鮮やかな色彩で緻密に描かれた不思議な世界。そこには、光と闇、温かさと冷たさといった複雑な感情が混在する。絵を見たり、本を手にとったことがある方はおわかりかと思うが、画家のjunaidaが描き出す絵の世界は、見る者に様々な感情を湧き起こす。
東京・立川の〈PLAY! MUSEUM〉では10月8日から、junaidaの絵の魅力を余すところなく堪能し、絵の世界に入り込んだような体験ができる展覧会『IMAGINARIUM』が開催されている。junaidaにとって美術館では初となる展覧会で、会場には400点を超える原画が展示される予定だ。
展示タイトルに使用された言葉「IMAGINARIUM」というのは、想像するという言葉に場所を表す接尾語「-ium」を付したものだ。
「頭の中はどうなってるの? という質問を受けることがたまにありますが、この展覧会がひとつの答えになるかもしれないです。一人の絵描きの内面を、歩いて観て回れる想像の美術館、というようなイメージです」
展示は「輪郭の扉」というエリアから始まる。今回描き下ろした三連画が、完成前の線画の状態で引き伸ばされ展示される。まさに作品の輪郭だ。そして色のない世界からカラフルな世界へ。

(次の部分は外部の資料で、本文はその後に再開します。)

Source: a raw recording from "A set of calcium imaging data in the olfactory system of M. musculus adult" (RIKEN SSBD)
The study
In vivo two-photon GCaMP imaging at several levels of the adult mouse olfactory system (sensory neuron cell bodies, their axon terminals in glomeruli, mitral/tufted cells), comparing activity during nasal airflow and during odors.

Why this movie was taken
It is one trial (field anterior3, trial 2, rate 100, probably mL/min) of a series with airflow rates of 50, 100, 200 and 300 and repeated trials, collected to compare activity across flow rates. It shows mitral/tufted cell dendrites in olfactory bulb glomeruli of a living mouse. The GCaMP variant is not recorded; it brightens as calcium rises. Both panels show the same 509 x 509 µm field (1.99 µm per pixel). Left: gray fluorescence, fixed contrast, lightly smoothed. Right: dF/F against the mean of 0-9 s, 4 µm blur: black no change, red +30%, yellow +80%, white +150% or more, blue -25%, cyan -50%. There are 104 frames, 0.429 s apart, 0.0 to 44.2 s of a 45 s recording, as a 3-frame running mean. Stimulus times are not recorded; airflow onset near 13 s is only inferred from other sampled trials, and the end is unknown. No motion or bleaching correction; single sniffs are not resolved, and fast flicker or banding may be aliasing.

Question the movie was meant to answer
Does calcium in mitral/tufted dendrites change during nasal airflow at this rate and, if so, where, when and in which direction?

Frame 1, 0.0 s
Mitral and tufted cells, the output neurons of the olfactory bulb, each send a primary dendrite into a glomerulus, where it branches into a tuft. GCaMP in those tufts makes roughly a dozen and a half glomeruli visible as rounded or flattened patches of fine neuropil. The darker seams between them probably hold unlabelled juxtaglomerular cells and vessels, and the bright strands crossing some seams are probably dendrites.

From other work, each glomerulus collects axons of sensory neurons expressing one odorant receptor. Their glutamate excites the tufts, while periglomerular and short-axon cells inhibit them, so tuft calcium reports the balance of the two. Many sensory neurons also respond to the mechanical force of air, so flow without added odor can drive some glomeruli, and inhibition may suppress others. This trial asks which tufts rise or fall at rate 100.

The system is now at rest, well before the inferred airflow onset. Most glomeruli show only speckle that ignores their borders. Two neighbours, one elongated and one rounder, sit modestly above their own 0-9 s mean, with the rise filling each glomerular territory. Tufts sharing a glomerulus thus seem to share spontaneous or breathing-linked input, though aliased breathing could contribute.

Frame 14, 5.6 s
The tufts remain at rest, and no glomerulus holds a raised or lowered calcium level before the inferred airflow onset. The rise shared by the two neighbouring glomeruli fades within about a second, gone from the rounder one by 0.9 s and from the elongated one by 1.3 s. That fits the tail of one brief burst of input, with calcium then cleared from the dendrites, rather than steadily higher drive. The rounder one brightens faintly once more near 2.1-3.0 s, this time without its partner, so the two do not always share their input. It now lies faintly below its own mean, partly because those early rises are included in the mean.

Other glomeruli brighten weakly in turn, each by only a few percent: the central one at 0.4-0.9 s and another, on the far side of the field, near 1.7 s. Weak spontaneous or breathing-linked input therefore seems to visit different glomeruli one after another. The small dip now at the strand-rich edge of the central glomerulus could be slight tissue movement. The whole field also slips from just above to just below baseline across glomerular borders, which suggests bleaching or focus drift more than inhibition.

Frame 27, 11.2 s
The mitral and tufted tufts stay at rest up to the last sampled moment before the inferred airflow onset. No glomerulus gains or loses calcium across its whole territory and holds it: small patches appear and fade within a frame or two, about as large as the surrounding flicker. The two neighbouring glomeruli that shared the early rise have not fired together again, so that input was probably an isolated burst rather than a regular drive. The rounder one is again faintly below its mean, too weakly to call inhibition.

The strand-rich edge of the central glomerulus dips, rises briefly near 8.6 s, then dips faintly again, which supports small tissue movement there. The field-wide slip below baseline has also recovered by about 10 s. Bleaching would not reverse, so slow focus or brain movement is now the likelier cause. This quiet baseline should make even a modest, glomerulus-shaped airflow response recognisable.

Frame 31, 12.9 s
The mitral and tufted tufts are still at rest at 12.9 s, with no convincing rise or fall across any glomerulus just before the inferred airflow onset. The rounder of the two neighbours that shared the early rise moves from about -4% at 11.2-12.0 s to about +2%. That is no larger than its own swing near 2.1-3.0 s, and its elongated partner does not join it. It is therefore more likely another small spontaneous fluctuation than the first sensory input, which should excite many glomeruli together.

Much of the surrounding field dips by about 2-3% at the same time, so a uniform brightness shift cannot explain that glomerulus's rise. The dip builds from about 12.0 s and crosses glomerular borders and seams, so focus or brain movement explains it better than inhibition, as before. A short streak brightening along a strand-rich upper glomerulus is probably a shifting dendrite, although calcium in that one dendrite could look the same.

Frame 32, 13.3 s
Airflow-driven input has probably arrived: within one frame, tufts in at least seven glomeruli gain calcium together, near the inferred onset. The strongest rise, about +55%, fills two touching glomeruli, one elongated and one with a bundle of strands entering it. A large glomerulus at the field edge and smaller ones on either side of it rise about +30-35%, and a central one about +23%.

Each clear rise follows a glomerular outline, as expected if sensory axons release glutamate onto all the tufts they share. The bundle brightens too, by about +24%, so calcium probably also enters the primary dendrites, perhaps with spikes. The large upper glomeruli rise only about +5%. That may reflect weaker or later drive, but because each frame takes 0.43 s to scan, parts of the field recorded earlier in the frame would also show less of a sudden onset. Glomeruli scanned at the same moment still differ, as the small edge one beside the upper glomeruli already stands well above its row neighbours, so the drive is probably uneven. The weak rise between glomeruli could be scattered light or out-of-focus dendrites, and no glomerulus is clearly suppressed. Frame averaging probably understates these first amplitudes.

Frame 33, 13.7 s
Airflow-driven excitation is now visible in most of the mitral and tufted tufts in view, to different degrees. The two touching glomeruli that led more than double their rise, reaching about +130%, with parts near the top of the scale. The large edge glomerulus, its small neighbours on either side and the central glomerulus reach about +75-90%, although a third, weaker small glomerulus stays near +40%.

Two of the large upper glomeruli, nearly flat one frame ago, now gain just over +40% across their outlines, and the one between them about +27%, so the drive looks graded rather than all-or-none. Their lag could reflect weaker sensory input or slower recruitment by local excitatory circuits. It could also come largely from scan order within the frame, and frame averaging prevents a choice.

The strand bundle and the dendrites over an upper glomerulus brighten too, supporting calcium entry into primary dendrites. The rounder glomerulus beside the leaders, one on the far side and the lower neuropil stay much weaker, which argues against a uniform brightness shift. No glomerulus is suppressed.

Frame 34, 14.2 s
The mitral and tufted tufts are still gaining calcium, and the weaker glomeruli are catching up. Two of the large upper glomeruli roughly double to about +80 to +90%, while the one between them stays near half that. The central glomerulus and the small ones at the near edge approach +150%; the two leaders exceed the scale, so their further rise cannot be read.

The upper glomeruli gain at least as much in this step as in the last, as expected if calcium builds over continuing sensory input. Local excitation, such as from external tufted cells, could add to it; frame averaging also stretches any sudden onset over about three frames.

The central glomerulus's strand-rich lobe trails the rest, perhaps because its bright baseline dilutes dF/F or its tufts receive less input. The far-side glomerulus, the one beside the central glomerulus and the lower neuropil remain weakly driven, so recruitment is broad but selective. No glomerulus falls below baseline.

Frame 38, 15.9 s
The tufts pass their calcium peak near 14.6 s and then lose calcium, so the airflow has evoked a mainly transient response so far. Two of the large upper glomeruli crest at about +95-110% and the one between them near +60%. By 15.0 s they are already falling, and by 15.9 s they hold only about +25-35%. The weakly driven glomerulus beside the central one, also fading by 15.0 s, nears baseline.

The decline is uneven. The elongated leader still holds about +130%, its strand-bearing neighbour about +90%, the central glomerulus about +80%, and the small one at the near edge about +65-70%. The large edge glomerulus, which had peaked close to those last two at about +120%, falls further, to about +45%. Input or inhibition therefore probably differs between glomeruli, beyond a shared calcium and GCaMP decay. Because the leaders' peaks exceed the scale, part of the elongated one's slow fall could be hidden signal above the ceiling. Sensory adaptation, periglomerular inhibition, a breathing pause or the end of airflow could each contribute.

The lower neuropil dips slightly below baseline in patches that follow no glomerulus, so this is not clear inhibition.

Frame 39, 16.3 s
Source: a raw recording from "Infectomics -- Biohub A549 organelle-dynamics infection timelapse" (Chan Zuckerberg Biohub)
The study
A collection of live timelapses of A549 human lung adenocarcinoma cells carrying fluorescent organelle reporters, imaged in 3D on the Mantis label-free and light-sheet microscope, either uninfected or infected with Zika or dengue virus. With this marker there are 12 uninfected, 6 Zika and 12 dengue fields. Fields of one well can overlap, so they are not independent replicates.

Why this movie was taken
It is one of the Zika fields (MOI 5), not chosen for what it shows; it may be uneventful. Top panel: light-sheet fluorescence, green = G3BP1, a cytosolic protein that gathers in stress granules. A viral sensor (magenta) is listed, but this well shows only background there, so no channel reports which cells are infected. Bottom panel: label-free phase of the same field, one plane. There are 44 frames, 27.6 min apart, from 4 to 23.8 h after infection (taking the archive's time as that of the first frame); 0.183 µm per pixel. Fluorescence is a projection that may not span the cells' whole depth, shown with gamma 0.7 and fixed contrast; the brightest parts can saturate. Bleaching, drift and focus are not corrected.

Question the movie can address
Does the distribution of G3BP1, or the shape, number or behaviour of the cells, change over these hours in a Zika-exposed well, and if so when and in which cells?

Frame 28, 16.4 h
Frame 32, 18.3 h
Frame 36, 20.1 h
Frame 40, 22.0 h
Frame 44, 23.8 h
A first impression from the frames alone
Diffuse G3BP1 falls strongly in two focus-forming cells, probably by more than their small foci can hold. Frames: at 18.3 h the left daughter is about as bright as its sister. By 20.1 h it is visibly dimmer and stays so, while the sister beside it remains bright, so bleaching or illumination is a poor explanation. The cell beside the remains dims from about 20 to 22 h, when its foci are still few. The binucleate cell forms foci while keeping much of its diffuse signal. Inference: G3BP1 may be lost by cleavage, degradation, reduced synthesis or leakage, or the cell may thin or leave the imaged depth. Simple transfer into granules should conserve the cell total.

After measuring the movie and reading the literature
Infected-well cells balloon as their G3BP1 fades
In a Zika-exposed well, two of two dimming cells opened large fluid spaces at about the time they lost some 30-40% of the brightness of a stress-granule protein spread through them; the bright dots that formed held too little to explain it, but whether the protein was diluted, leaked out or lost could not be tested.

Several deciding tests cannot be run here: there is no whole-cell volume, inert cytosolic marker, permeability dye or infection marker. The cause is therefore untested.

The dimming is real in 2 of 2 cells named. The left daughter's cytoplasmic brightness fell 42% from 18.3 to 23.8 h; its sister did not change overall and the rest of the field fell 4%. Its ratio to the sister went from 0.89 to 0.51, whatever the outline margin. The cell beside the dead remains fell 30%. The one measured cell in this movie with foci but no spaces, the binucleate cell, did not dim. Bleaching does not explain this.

展示室ではjunaidaの脳内宮殿の中で、400点以上もの原画そのものと、原画に描かれた世界観を全身で堪能できる。原画の展示方法にも工夫が凝らされており、メインビジュアルの三連画は線画の大判出力の他に、原画とカラー版の大判出力も空間に配置される。原画の緻密な世界から目を上げると、視界いっぱいに絵の世界が広がるようなイメージだ。
また、『怪物園』(福音館書店)の巨大アニメーションも見もの。絵本に登場する怪物たちと一緒に行進することで、観客は、現実と本の中にあったはずの空想世界の境界が曖昧になることを体感できるだろう。
「作品の世界を味わうのと同時に、距離感や大きさの感覚が揺らぐような不思議な体験になったら素敵だなと思います」
〈PLAY! MUSEUM〉東京都立川市緑町3-1 TEL 042 518 9625。~2023年1月15日。10時~17時(土・日・祝~18時)。無休(年末年始除く)。1,800円。会期中は関連イベントも。